>>>>

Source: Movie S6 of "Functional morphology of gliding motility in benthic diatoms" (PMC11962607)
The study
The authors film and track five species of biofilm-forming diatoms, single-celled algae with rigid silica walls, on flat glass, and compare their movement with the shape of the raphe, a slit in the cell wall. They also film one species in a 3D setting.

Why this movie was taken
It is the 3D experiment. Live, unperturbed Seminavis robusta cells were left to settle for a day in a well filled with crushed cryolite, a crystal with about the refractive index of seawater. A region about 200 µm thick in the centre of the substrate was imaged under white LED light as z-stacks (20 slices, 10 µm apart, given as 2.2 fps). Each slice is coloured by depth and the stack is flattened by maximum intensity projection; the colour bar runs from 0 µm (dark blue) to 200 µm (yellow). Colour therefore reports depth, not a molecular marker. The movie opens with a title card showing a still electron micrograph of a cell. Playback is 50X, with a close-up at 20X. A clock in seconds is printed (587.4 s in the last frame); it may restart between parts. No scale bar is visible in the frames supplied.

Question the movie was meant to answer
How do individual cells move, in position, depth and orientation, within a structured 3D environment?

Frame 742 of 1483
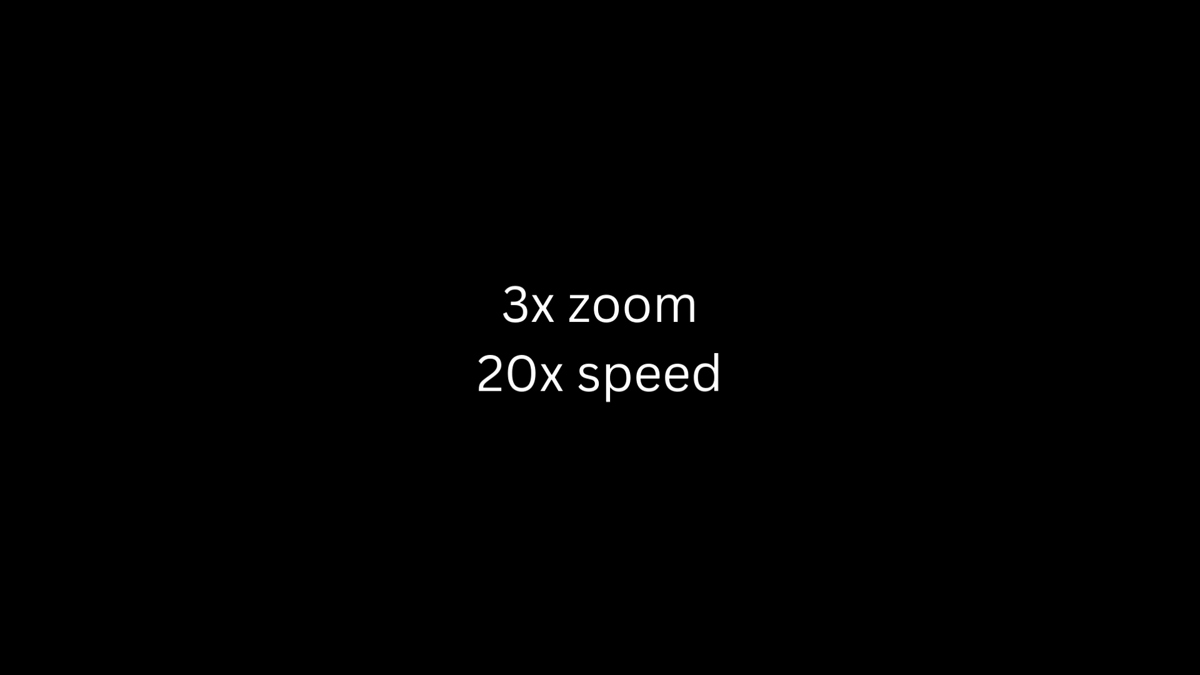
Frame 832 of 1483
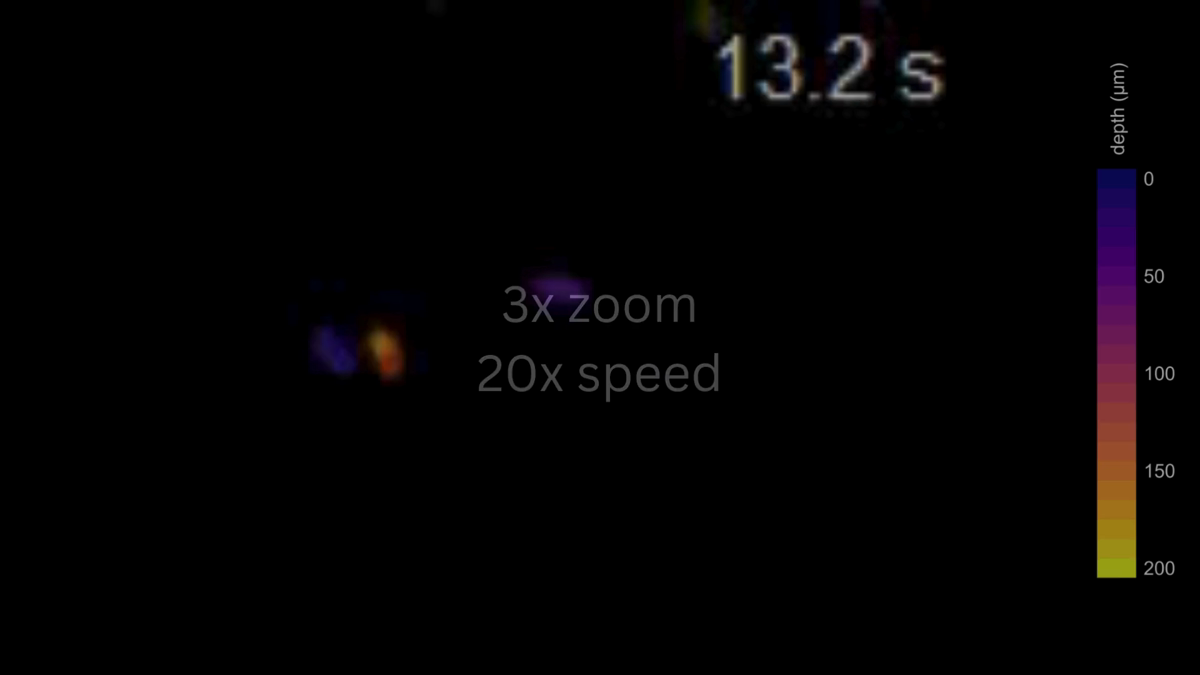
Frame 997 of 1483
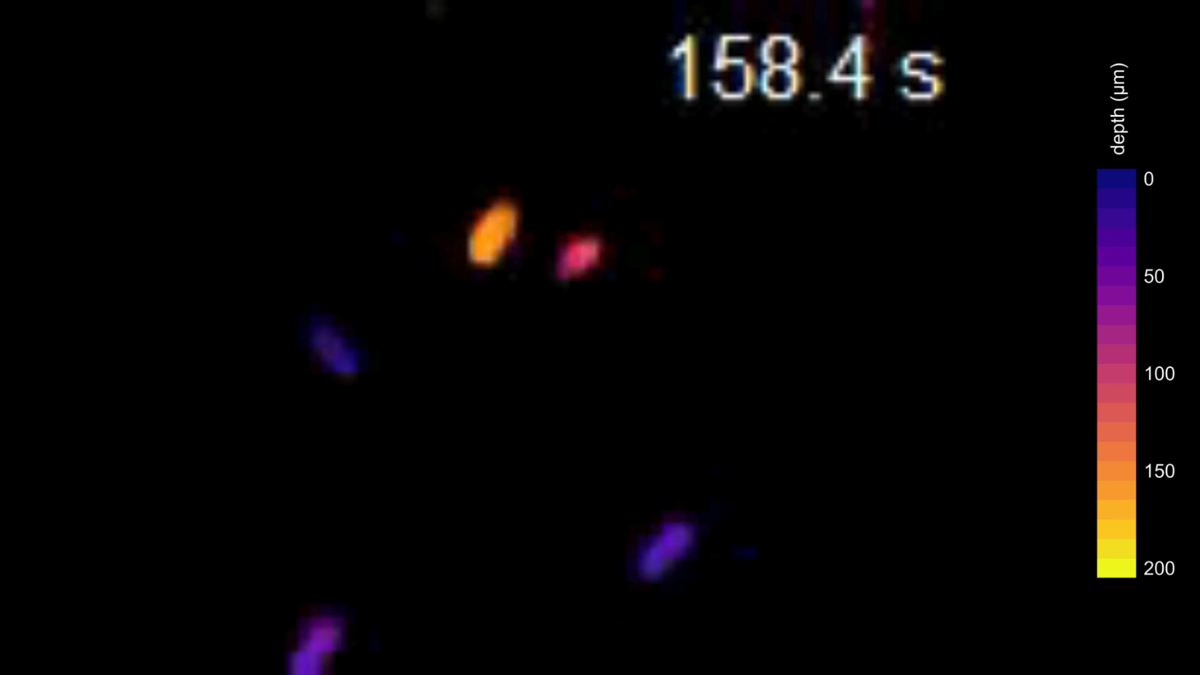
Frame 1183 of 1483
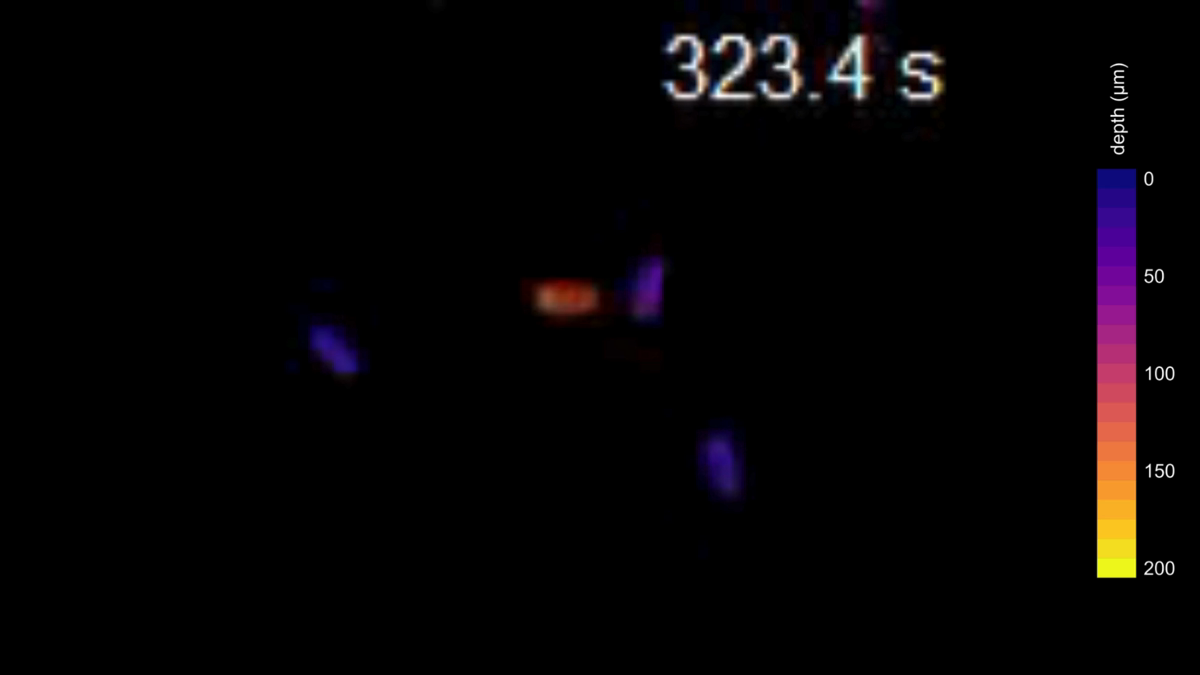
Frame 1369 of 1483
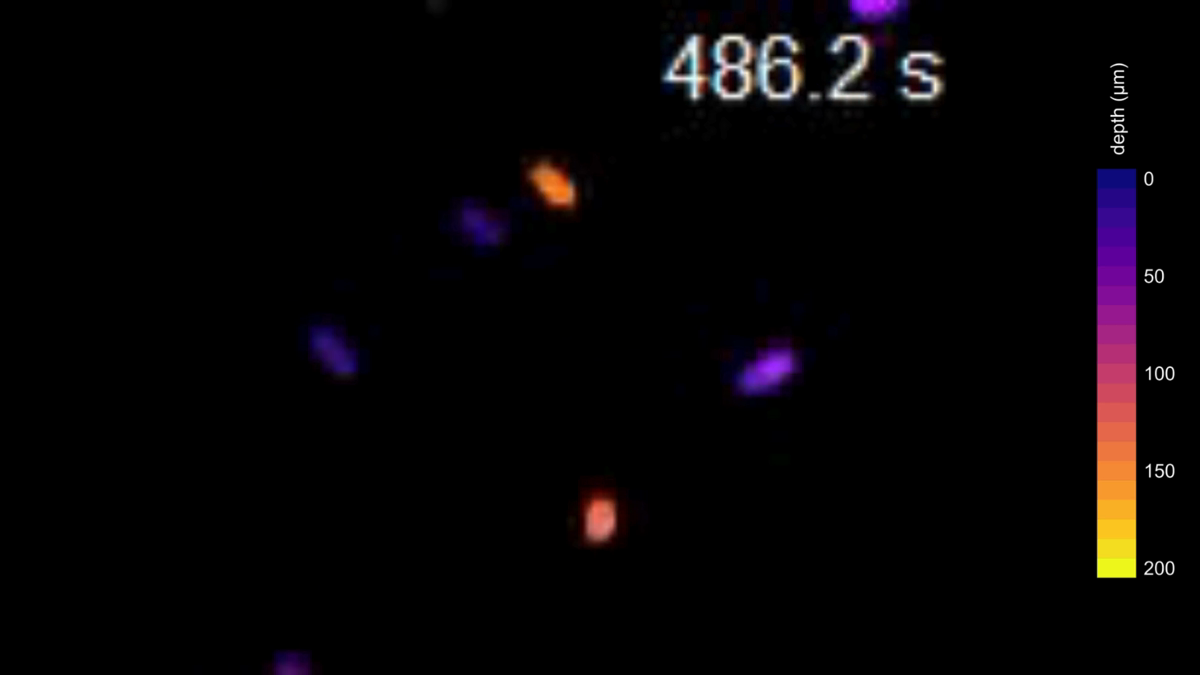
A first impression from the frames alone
Climbs and dives share one narrow column of pore space. Four large depth changes pass through roughly the same patch, about 45 by 35 µm in projection. They are the climb at 38-73 s, the dive at 132-189 s, the climb at 273-310 s and the rise from about 195 µm after 425 s. Both directions use it, and the cells are compact for part of each passage. Inference: a steep grain face or pore throat acts as a vertical route, so local geometry, not a directed response, may set where cells change level. Other depth changes occur elsewhere in the close-up, some identities are uncertain, and the region may have been chosen because it was active.

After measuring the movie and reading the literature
Diatom climbs and dives near one spot
Four depth changes of about 50 to 165 µm by gliding diatoms did pass near the same spot in a bed of clear crystals, but whether a crystal wall or gap guides them there is untested, and no climb or dive was seen at that spot in the remaining 12 minutes.

Diatoms glide only while touching something, so among crystal grains a change of depth should follow the surface a cell is on (established knowledge). The first reader saw four depth changes near one spot and proposed a steep face or pore throat used both ways. The key test, seeing the grains there, cannot be run: the crystals are invisible and no raw stack was supplied.

The depth changes are real, 4 of 4. Decoding colour to depth gives a climb from 152 to 40 µm, a dive from 22 to 188, a climb from 115 to 22 and a rise from 195 to 148. A resident cell stays at one shallow depth, so focus drift is not the cause. They were made by two to four cells: the first climber merged with a neighbour, so it may also be the diver.

They are grouped, but not in one narrow column. The most favourable 45 by 35 µm window holds 48 to 65% of each passage's vertical travel, and 4 of the 7 excursions of at least 40 µm are centred in it. The paths slope differently, the fourth lies deeper and at least 23 µm from the others, and no common plane fits better than randomly turned tracks (p=0.28).

Is this more than a busy place? Vertical travel there is 1.14 times occupancy and the shift test gives p=0.60. However, planting a threefold excess only brings that test to p=0.058, so it is weak. In the wide view the patch is in the top 4% for vertical rate before 590 s, p=0.061, and the best patch beside it reaches p=0.039. The numbers therefore lean slightly towards local steepness without establishing it.

The close-up is the first ten minutes of a region of the wide view. Later, the patch has 8 detections in 111 sampled frames, all shallow, against 54 in 81 frames before, 30 of them deep. Steady use is ruled out; an idle route is not.

The paper already reports travel of about 200 µm along and between grains, and Fig. 7B plots tracks that rise and fall. The SI text describes no further 3D figure. What is left as new is only the shared-route idea, which I judge about one in three or less. The cause, grain geometry or otherwise, is untested. Surface labelling of the same field with raw stacks would decide.

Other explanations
1) A fixed steep face or throat used both ways (~0.35). For: two climbs or rises plus another climb, and one dive, meet in one small window; passages 1 and 2, and 1 and 3, approach within 5 µm; local vertical rate is high. Moving tracks at the same xy share depth within 25 µm somewhat more than random pairs (0.40-0.47 versus 0.33-0.34 at lags 5-900 s), though part may be fragments of one cell's track, and it is 0.25 versus 0.34 beyond 900 s. Against: no common plane, opposite slopes, passage 4 lies apart, no use after 590 s. The last point is weak: only a few shallow cells entered the patch then, so a route without traffic would look the same.
2) Directed response to light or other cells (~0.03). Both directions occur here. Field-wide candidate events are 14 up, 13 down, but that list is low-recall and unvetted, so it is weak evidence.
3) Colour-projection or identity artefact making all four (~0.02). Depth passes through intermediate colours in steps followed every 2.6 s; a resident stays at 2-22 µm, against focus drift. Which cell is which between passages remains uncertain.

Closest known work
PMC11962607 (source, opened): nearest; same movie, reports large vertical travel along and between grains. Left as new: only the unproven idea of one spot used in both directions.
PMC11008860 (opened, keyword passages): vertical movement of benthic diatoms in transparent hydrogel. Differs: gel without grains; no shared routes in the passages read.
PMC7609051 (opened, keyword passages): cryolite and Nafion transparent soil for live microbes. Differs: bacteria and fungi, not gliding diatoms.
PMC12216474, PMC12783169 (not opened; abstract openings only): light-driven diatom migration.
One search for gliding organisms and grain surfaces returned nothing close.

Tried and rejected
Plane fit: p=0.28 for the three larger steep passages; on the longer track windows p=0.27 for three and 0.55 for four. Close-up shift test: not significant, and underpowered by planted control. Between-half correlation of patch rates: Spearman -0.25 over 37 overlapping patches, low power. Densest window of candidate large events: 3 in the first half (null 95th percentile 3), 2 in the second (null mean 2.2), list low-recall. First depth-sharing test (0.60 versus 0.30) was inflated by near-static cells and replaced by a moving-only one. Wide event 59 (190->0 µm) looks like an identity swap and was dropped. My first verdict of 'not supported' was narrowed to 'cannot tell' after the planted control.

<<<<

• [Exercise prompt]:
A faithful copy of the data is required: each word kept, each picture omitted.

• [Written solution]:
Source: Movie S6 of "Functional morphology of gliding motility in benthic diatoms" (PMC11962607)
The study
The authors film and track five species of biofilm-forming diatoms, single-celled algae with rigid silica walls, on flat glass, and compare their movement with the shape of the raphe, a slit in the cell wall. They also film one species in a 3D setting.

Why this movie was taken
It is the 3D experiment. Live, unperturbed Seminavis robusta cells were left to settle for a day in a well filled with crushed cryolite, a crystal with about the refractive index of seawater. A region about 200 µm thick in the centre of the substrate was imaged under white LED light as z-stacks (20 slices, 10 µm apart, given as 2.2 fps). Each slice is coloured by depth and the stack is flattened by maximum intensity projection; the colour bar runs from 0 µm (dark blue) to 200 µm (yellow). Colour therefore reports depth, not a molecular marker. The movie opens with a title card showing a still electron micrograph of a cell. Playback is 50X, with a close-up at 20X. A clock in seconds is printed (587.4 s in the last frame); it may restart between parts. No scale bar is visible in the frames supplied.

Question the movie was meant to answer
How do individual cells move, in position, depth and orientation, within a structured 3D environment?

Frame 742 of 1483
Frame 832 of 1483
Frame 997 of 1483
Frame 1183 of 1483
Frame 1369 of 1483
A first impression from the frames alone
Climbs and dives share one narrow column of pore space. Four large depth changes pass through roughly the same patch, about 45 by 35 µm in projection. They are the climb at 38-73 s, the dive at 132-189 s, the climb at 273-310 s and the rise from about 195 µm after 425 s. Both directions use it, and the cells are compact for part of each passage. Inference: a steep grain face or pore throat acts as a vertical route, so local geometry, not a directed response, may set where cells change level. Other depth changes occur elsewhere in the close-up, some identities are uncertain, and the region may have been chosen because it was active.

After measuring the movie and reading the literature
Diatom climbs and dives near one spot
Four depth changes of about 50 to 165 µm by gliding diatoms did pass near the same spot in a bed of clear crystals, but whether a crystal wall or gap guides them there is untested, and no climb or dive was seen at that spot in the remaining 12 minutes.

Diatoms glide only while touching something, so among crystal grains a change of depth should follow the surface a cell is on (established knowledge). The first reader saw four depth changes near one spot and proposed a steep face or pore throat used both ways. The key test, seeing the grains there, cannot be run: the crystals are invisible and no raw stack was supplied.

The depth changes are real, 4 of 4. Decoding colour to depth gives a climb from 152 to 40 µm, a dive from 22 to 188, a climb from 115 to 22 and a rise from 195 to 148. A resident cell stays at one shallow depth, so focus drift is not the cause. They were made by two to four cells: the first climber merged with a neighbour, so it may also be the diver.

They are grouped, but not in one narrow column. The most favourable 45 by 35 µm window holds 48 to 65% of each passage's vertical travel, and 4 of the 7 excursions of at least 40 µm are centred in it. The paths slope differently, the fourth lies deeper and at least 23 µm from the others, and no common plane fits better than randomly turned tracks (p=0.28).

Is this more than a busy place? Vertical travel there is 1.14 times occupancy and the shift test gives p=0.60. However, planting a threefold excess only brings that test to p=0.058, so it is weak. In the wide view the patch is in the top 4% for vertical rate before 590 s, p=0.061, and the best patch beside it reaches p=0.039. The numbers therefore lean slightly towards local steepness without establishing it.

The close-up is the first ten minutes of a region of the wide view. Later, the patch has 8 detections in 111 sampled frames, all shallow, against 54 in 81 frames before, 30 of them deep. Steady use is ruled out; an idle route is not.

The paper already reports travel of about 200 µm along and between grains, and Fig. 7B plots tracks that rise and fall. The SI text describes no further 3D figure. What is left as new is only the shared-route idea, which I judge about one in three or less. The cause, grain geometry or otherwise, is untested. Surface labelling of the same field with raw stacks would decide.

Other explanations
1) A fixed steep face or throat used both ways (~0.35). For: two climbs or rises plus another climb, and one dive, meet in one small window; passages 1 and 2, and 1 and 3, approach within 5 µm; local vertical rate is high. Moving tracks at the same xy share depth within 25 µm somewhat more than random pairs (0.40-0.47 versus 0.33-0.34 at lags 5-900 s), though part may be fragments of one cell's track, and it is 0.25 versus 0.34 beyond 900 s. Against: no common plane, opposite slopes, passage 4 lies apart, no use after 590 s. The last point is weak: only a few shallow cells entered the patch then, so a route without traffic would look the same.
2) Directed response to light or other cells (~0.03). Both directions occur here. Field-wide candidate events are 14 up, 13 down, but that list is low-recall and unvetted, so it is weak evidence.
3) Colour-projection or identity artefact making all four (~0.02). Depth passes through intermediate colours in steps followed every 2.6 s; a resident stays at 2-22 µm, against focus drift. Which cell is which between passages remains uncertain.

Closest known work
PMC11962607 (source, opened): nearest; same movie, reports large vertical travel along and between grains. Left as new: only the unproven idea of one spot used in both directions.
PMC11008860 (opened, keyword passages): vertical movement of benthic diatoms in transparent hydrogel. Differs: gel without grains; no shared routes in the passages read.
PMC7609051 (opened, keyword passages): cryolite and Nafion transparent soil for live microbes. Differs: bacteria and fungi, not gliding diatoms.
PMC12216474, PMC12783169 (not opened; abstract openings only): light-driven diatom migration.
One search for gliding organisms and grain surfaces returned nothing close.

Tried and rejected
Plane fit: p=0.28 for the three larger steep passages; on the longer track windows p=0.27 for three and 0.55 for four. Close-up shift test: not significant, and underpowered by planted control. Between-half correlation of patch rates: Spearman -0.25 over 37 overlapping patches, low power. Densest window of candidate large events: 3 in the first half (null 95th percentile 3), 2 in the second (null mean 2.2), list low-recall. First depth-sharing test (0.60 versus 0.30) was inflated by near-static cells and replaced by a moving-only one. Wide event 59 (190->0 µm) looks like an identity swap and was dropped. My first verdict of 'not supported' was narrowed to 'cannot tell' after the planted control.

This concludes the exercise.